We will revise the text to clarify this distinction, explicitly explain how coverage optimization differs from Pareto-based approaches (even those that return multiple points), and emphasize that Figure 1 is a simplified schematic meant to illustrate intuition, not a literal depiction of how Pareto methods operate.

Related Work

Thank you for pointing us to Malkomes et al. (ICML 2021) [1] and the related diversity-in-objective-space paper. We agree that while their definition of “coverage” differs from ours (input vs. objective space), their use of an Expected Coverage Improvement (ECI) acquisition function is relevant and valuable to acknowledge. We will update the Related Work section to include discussion of these papers.

Minor Comments

Thank you for the detailed comments on writing and presentation. These comments will be very helpful in polishing the camera-ready version.

Questions

Q1: Have you considered using a lazy greedy approach to accelerate selection?

While we did not use a lazy greedy approach in this version of MOCOBO, we plan to explore this in future work. Thank you for the suggestion!

Q2: Are you really doing 20k function evaluations? Are you training GPs on that scale?

To clarify: while some of our large-scale tasks involve collecting up to tens or even hundreds of thousands of data points (e.g., the peptide design task), we do not train exact Gaussian processes on the full dataset, as this would be computationally infeasible.

Instead, as described in Appendix A.7.2, we use PPGPR, a scalable approximate GP surrogate model. This setup allows us to handle large datasets efficiently while maintaining strong predictive performance. Additionally, at each step of optimization, we update the surrogate using only a small subset of 1000 data points: this includes the most recent batch of observations and the highest-performing points collected so far. This ensures that the model remains up to date without retraining on the full history on each step. Full details can be found in Appendix A.7.2.

评论

Thanks for your response.

With respect to the lazy evaluation, you could just mention it somewhere in the paper (maybe in the Appendix if you are running out of space) for anyone that tries to implement it.

PPGPR: Ok, I see. Maybe I glanced over the details, but make sure you have a comment on PPGPR in the main paper.

评论

With respect to the lazy evaluation, you could just mention it somewhere in the paper (maybe in the Appendix if you are running out of space) for anyone that tries to implement it.

Yes we're happy to add discussion of this to the appendix, thank you for the suggestion.

PPGPR: Ok, I see.

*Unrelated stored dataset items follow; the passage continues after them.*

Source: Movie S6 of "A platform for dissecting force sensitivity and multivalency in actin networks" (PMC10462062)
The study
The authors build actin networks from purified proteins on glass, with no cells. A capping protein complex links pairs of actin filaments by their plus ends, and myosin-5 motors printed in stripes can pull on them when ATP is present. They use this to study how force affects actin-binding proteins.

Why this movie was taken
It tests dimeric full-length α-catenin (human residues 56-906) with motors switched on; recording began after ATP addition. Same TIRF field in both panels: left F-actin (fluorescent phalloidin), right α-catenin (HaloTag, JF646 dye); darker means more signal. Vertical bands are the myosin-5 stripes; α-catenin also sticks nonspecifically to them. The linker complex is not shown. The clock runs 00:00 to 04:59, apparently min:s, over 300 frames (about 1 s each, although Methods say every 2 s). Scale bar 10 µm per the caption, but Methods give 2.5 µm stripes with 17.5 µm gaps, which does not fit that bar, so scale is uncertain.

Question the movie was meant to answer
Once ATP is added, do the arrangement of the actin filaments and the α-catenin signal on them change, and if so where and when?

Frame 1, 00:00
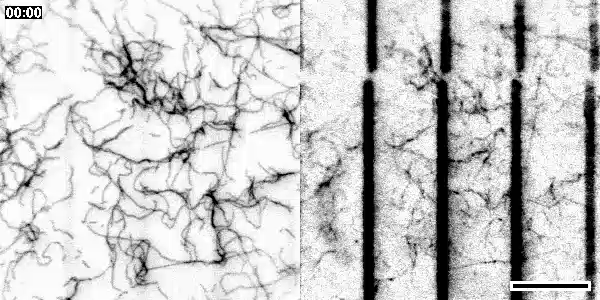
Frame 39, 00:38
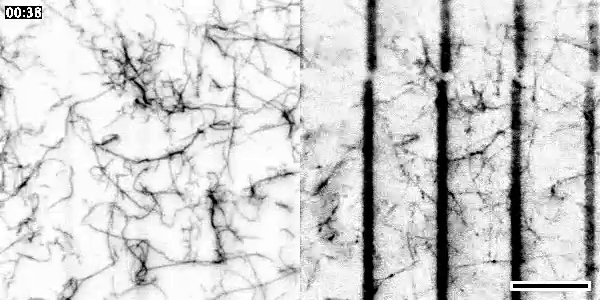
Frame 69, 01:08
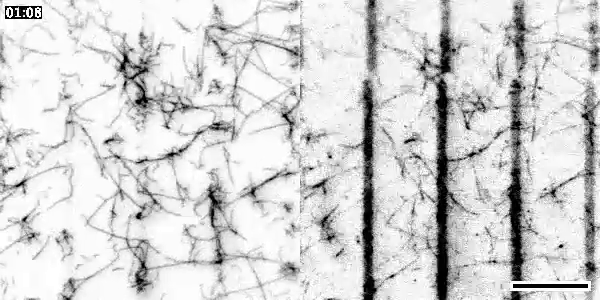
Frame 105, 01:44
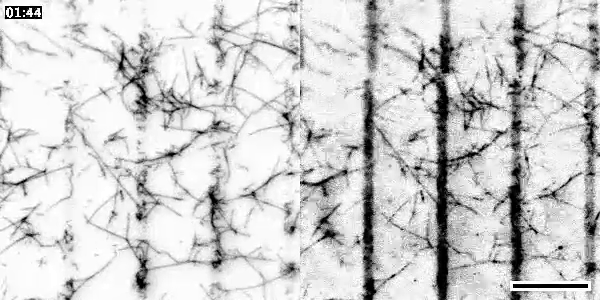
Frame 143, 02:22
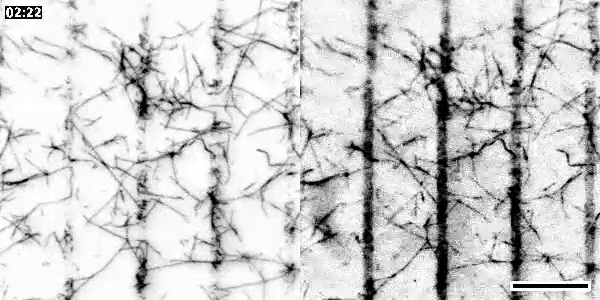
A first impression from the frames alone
Stripe loss of α-catenin and the later gain on gap actin look like a dip and recovery in available α-catenin. Seen (frames and earlier notes): the stripes lose α-catenin from about the time of the actin rupture (00:32-00:38) and level off near 01:30. Gap actin is flat until about 01:25, then rises steeply for about 20 s everywhere, including on isolated fragments. So the rise starts as stripe loss ends, nearly a minute after motion begins. Inference: adding ATP solution may have briefly diluted free α-catenin, letting adsorbed protein leave the stripes, and mixing then restored it. That would raise label everywhere without force. Alternatives: tension building late across the network, or cooperative binding with a lag. Flat gap label during the stripe loss counts somewhat against simple dilution.

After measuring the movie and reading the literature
Protein label on actin jumps late, field-wide
After ATP starts the motors, α-catenin leaves the motor stripes and mostly does not come back, and about a minute of movie clock later its signal on actin rises by roughly a third in all 16 areas measured; the cause of that late rise was not tested and may be partly a change in the solution rather than force.

What could not be tested comes first: no movie here shows the same exchange without force, without ATP or with the tail-deleted protein, and only compressed display intensities exist. Cause is therefore open, and everything below is one field.

Seen: when filaments begin to move near frame 30, the stripes begin to lose α-catenin. Loss decays over 16-30 frames and is nearly over by 85. On fixed low-actin pixels, none of the four stripes has refilled by frame 290; during the late rise six of eight segments fall slightly and one rises clearly. Where actin gathers, stripe signal does recover.

Seen: gap actin label slips about 6% in 12 of 16 tiles before motion, drifts up during stripe loss, then climbs about seven times faster from frame 88.8±0.5 for some 20 frames. All 16 tiles rise by 15-56%, but only in 7 is this their steepest rise. Gain is 32-33% in the three dimmer actin quartiles and 22% in the brightest. It bears no relation to local actin motion. It makes up about a third of the net gain.

Does this match a dip and recovery in available α-catenin? Partly. Bare glass falls during stripe loss and rises again with the actin label, and the rise persists far from actin, so halo alone is a poor account of it. That favours a field-wide change in solution. But gap label does not fall while the stripes empty, the stripes mostly do not refill, and Methods put α-catenin in the added buffer. I therefore treat stripe release as a separate process and prefer a one-way rise in free protein as buffer mixes (about 45%), with a lagging force response next (about 30%). A far-red gain change is unlikely because stripe pixels do not follow it.

The paper plots pre/post averages and later network states. Its ATP/apyrase test involves no mid-recording exchange, so force-activated binding stands; the timing in this movie should simply not be read as binding kinetics. Neither the source nor the passages opened in two related papers reports this time course. Movies 5 and 7 cannot test it. The useful next test is light-released ATP with a free-dye tracer, and the raw version of this recording.

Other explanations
(a) Full dilution dip and recovery, as proposed (about 15%). For: glass dips and returns; gap label falls about 6% in 12 of 16 tiles, though before motion; late rise is field-wide. Against: label drifts up, not down, during stripe loss; stripes mostly do not refill; matched α-catenin in Methods. My first check that stripe halo plus gap label reproduces the glass trace (R2 0.91) is not decisive: it uses the rise to fit the rise, and the distance test goes against halo from actin alone.

(b) Lagging or cooperative force response (about 30%). For: FL-specific gains in Fig. S7B and Fig. 4; straightness rises 0.43>0.487 before the kink; tile gains differ (15-56%) and tiles step at other times too. Against: no mechanical event with the step, no link to local motion, and glass rises too.

(c) Far-red laser or focus gain (about 10%). For: glass and actin rise by similar fractions. Against: a x1.33 gain is not seen in any of 8 fixed low-actin stripe segments (0.94-1.21). Actin-channel stability does not test the far-red laser.

(d) Stripe-released protein rebinding actin (about 5%). Against: rise begins as release ends; size not correlated with stripe distance (rho -0.17, p 0.33, n=35 components).

(e) Compression (under 5%): a keyframe falls at 87, but jumps at 9 keyframes are small or negative and the rise runs smoothly for 20 frames.

(f) Bleaching as the cause of stripe loss (about 5%): kink and plateau argue against it.

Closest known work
Nearest is PMC10462062 (source, opened): same experiment and net gain, as pre/post averages. Left as new: the early time course only, meaning delay, step and unreplaced stripe loss, in one field.

PMC7588232 (passages opened): α-catenin actin-binding domain gains on F-actin after ATP with two opposed motors, no significant change with either alone; before/after averages. Different construct and geometry; no late step in passages read.

PMC11343212 (passages opened): myosin-induced actin curvature bound by α-catenin, able to persist after breakage; structural, no such time course in passages read. PMC13233326: journal version, search opening only.

PMC8894357, PMC9402232 (search openings only): cooperative and catch-bond α-catenin; leads, not matches. PMC11118565 (search opening only): zyxin on tensed actin; different protein.

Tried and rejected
Halo as full explanation of glass: weakened by the distance test. "Gap label never dips" and "irreversible" stripe loss, from my first draft: narrowed, because 12 of 16 tiles fall slightly before motion and whole-segment signal recovers on some stripes where actin gathers. Strict synchrony: narrowed to 16 of 16 rising, 7 of 16 steepest then. Sweeping front: none resolved, but fitted tile midpoints spread 94-104 and 1 of 16 fits failed, so one is not excluded. Multiplicative regression (slope 0.84 plus 53 units): conflicts with proportional gain, but 7% of pixels were saturated and regression to the mean applies. Isolated fragments: too few (88 px). Drift and compression jumps: not found. ΔC paling: by eye only.

Maybe I glanced over the details, but make sure you have a comment on PPGPR in the main paper.

We will add text explicitly stating that we use PPGPR in the main text, we agree that this will improve clarity.

Thank you again for your thoughtful review!

最终决定

This paper considers the problem of computing the optimal covering set of KK input designs for optimizing multiple expensive-to-evaluate objective functions. This problem is motivated by real-world deployment of experimental design methods. The paper defines a "coverage" success criterion and adapts the principles of Bayesian optimization (BO) to optimize it: expected improvement of coverage where the expectation is performed using Monte Carlo sampling and maximization over subsets using a submodular greedy approach with known (1-1/e) approximation guarantee. The experimental results are good and actual in-vitro lab experiments for peptide design is a noteworthy contribution.

All the reviewers' appreciated the paper's contributions but also raised several good questions. The author response addressed most of these questions. Three out of four reviewers' recommend accepting the paper and also added their perspective to counter the two concerns of the reviewer with a negative opinion. Overall, this is a good paper: methods are introduced to solve a real science/engineering problem. I recommend accepting the paper and strongly encourage the authors' to incorporate all the discussion into the final paper and make the following changes:

  1. Release the code without fail as promised.
  2. Sensitivity analysis on the choice of "K".
  3. Increase the clarity of the paper (mentioned by two reviewers) and incorporate all the comments/references from Reviewers UDrb and wMNa.